Agent Session Loop — the 'run' verb ships with multi-provider per-turn routing

2026-04-12

model-routeragent-profilesmcp-gatewayguardrailsbudget-enforcementsession-store

What We Built

BrainstormRouter now has an agent loopPOST /v1/agents/:agentId/run. Send a message and agent ID; the system creates a session, runs a multi-turn execution loop (LLM call → tool execution → LLM call → ... → done), and streams events back as SSE.

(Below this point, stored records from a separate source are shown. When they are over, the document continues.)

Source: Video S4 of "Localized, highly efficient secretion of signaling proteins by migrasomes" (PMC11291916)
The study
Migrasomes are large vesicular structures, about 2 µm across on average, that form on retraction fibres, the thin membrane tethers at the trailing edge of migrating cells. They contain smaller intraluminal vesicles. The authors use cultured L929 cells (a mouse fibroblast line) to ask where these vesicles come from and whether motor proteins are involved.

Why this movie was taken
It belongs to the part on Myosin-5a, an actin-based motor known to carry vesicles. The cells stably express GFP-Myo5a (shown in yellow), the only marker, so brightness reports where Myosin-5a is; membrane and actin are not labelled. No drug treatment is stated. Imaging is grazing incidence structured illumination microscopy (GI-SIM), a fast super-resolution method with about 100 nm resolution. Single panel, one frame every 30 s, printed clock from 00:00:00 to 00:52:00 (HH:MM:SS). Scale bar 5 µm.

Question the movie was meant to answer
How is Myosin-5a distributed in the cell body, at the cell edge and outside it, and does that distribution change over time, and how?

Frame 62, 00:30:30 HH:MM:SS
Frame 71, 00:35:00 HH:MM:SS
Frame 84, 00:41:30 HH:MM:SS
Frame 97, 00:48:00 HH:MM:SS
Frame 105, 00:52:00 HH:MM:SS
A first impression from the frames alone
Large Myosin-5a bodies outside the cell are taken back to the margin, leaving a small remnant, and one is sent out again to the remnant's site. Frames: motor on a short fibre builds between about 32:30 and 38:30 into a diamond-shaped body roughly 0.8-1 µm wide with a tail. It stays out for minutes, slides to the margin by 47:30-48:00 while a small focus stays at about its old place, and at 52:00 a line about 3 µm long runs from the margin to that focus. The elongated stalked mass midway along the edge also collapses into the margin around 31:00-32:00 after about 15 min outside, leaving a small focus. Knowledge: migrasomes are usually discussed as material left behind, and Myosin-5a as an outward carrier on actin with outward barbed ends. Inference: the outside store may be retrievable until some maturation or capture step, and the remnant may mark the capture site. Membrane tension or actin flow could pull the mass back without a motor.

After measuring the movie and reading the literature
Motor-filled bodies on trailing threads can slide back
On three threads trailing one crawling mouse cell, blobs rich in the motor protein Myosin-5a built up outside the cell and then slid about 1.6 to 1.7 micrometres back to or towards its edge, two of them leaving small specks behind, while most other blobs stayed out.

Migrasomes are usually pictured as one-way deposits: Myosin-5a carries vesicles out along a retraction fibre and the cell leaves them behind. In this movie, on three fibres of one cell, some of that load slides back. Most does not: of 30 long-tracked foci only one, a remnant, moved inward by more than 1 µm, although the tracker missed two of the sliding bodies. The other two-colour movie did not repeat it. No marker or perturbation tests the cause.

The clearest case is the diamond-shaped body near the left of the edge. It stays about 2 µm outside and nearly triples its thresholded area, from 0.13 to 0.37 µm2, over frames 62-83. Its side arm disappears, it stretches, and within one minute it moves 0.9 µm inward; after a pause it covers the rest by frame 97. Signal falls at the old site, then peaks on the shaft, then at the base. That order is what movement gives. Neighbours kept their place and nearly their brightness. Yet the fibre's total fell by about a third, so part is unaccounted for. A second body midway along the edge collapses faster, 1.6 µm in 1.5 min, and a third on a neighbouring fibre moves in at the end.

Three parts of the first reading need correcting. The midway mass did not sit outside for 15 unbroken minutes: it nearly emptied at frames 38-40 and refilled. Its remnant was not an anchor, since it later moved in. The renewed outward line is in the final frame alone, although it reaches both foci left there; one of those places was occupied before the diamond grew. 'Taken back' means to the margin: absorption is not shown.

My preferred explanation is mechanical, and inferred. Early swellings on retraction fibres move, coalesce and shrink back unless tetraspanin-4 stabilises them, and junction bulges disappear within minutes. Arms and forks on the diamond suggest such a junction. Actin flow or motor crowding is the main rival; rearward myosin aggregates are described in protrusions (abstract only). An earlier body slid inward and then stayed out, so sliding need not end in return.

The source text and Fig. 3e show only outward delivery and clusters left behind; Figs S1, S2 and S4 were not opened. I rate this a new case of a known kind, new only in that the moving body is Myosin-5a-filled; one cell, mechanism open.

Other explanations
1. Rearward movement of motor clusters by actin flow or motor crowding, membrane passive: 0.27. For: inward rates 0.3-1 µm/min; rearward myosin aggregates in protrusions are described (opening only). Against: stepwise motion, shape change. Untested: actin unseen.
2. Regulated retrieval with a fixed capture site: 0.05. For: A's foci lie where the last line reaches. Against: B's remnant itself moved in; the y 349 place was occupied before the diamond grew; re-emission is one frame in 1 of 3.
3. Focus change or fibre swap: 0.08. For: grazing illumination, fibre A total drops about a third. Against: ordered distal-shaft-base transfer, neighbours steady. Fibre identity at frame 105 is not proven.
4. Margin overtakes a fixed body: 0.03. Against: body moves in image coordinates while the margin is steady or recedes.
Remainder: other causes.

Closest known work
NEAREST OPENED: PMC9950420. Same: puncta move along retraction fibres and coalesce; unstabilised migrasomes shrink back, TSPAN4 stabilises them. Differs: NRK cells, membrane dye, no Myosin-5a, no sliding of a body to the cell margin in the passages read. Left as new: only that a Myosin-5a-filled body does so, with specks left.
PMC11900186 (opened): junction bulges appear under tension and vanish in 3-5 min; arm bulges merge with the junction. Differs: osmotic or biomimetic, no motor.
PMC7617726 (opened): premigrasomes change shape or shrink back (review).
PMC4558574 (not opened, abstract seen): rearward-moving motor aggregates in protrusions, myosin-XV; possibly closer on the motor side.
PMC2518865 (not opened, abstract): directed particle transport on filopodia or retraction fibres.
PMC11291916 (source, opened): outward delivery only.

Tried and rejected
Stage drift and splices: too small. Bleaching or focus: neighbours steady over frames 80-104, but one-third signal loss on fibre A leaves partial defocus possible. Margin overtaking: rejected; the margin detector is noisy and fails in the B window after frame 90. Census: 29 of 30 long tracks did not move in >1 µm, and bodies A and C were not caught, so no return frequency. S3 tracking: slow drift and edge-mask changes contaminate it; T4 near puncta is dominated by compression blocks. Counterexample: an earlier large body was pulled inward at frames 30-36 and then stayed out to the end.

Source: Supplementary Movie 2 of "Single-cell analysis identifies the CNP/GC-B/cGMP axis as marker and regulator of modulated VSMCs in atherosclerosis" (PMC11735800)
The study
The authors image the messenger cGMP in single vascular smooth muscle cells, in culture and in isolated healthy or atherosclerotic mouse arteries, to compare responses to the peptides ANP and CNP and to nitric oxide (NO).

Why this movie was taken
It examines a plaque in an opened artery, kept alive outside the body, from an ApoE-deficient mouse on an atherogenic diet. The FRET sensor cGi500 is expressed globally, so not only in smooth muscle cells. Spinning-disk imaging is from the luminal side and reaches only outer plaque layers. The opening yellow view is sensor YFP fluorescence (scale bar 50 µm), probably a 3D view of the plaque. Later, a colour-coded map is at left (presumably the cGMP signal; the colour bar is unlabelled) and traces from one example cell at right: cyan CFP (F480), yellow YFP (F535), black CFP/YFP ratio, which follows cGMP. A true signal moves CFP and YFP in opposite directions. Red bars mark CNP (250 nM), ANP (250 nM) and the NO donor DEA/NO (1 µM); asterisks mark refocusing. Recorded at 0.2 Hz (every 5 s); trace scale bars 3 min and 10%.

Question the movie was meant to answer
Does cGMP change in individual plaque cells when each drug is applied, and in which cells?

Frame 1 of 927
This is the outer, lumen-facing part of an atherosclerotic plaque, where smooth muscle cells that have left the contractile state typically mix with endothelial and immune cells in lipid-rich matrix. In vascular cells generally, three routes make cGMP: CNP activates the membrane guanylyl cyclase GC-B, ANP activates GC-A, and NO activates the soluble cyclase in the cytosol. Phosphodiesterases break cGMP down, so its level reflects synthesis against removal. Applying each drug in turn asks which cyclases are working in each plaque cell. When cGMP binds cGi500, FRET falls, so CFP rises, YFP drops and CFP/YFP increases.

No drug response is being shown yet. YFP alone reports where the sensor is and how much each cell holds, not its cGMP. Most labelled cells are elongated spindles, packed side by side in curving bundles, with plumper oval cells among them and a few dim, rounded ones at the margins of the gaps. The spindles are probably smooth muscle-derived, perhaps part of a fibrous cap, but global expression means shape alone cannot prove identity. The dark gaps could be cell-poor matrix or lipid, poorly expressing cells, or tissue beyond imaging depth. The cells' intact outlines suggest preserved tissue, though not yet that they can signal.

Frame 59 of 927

Each turn composes existing BR subsystems without rebuilding any of them:

  • Thompson sampling picks the best model per turn (can choose Claude for turn 1, Gemini for turn 2)
  • Context injection refreshes every turn — SOUL, MEMORY, SKILL, HEARTBEAT, WORKSPACE (the Kairos pattern: memory changes mid-run are visible on the next turn)
  • Guardrails scan every response before it's returned
  • MCP tool execution goes through the full governance pipeline (RBAC, tool firewall, approval queue)
  • Budget enforcement checks per-agent limits after each turn, hard-stops on exhaustion

The loop is an AsyncGenerator that yields typed events: agent.message, agent.tool_use, agent.tool_result, session.status_*, plus BR-specific governance events (br.model_selected, br.guardrail_intervention, br.budget_warning, br.routing_savings).

Why It Matters

Before this, BrainstormRouter handled individual API completions. Operators who wanted an agent to do multi-step work had to build their own loop on top of the /v1/chat/completions endpoint — calling BR repeatedly, parsing tool calls, executing them, and feeding results back. That's the same work every agent framework does.

Now, POST /v1/agents/:agentId/run does it all in one call. The operator defines the agent (SOUL, budget, tools, guardrails), sends a task, and watches the agent work. BrainstormRouter handles model selection, tool governance, budget enforcement, and context refresh automatically.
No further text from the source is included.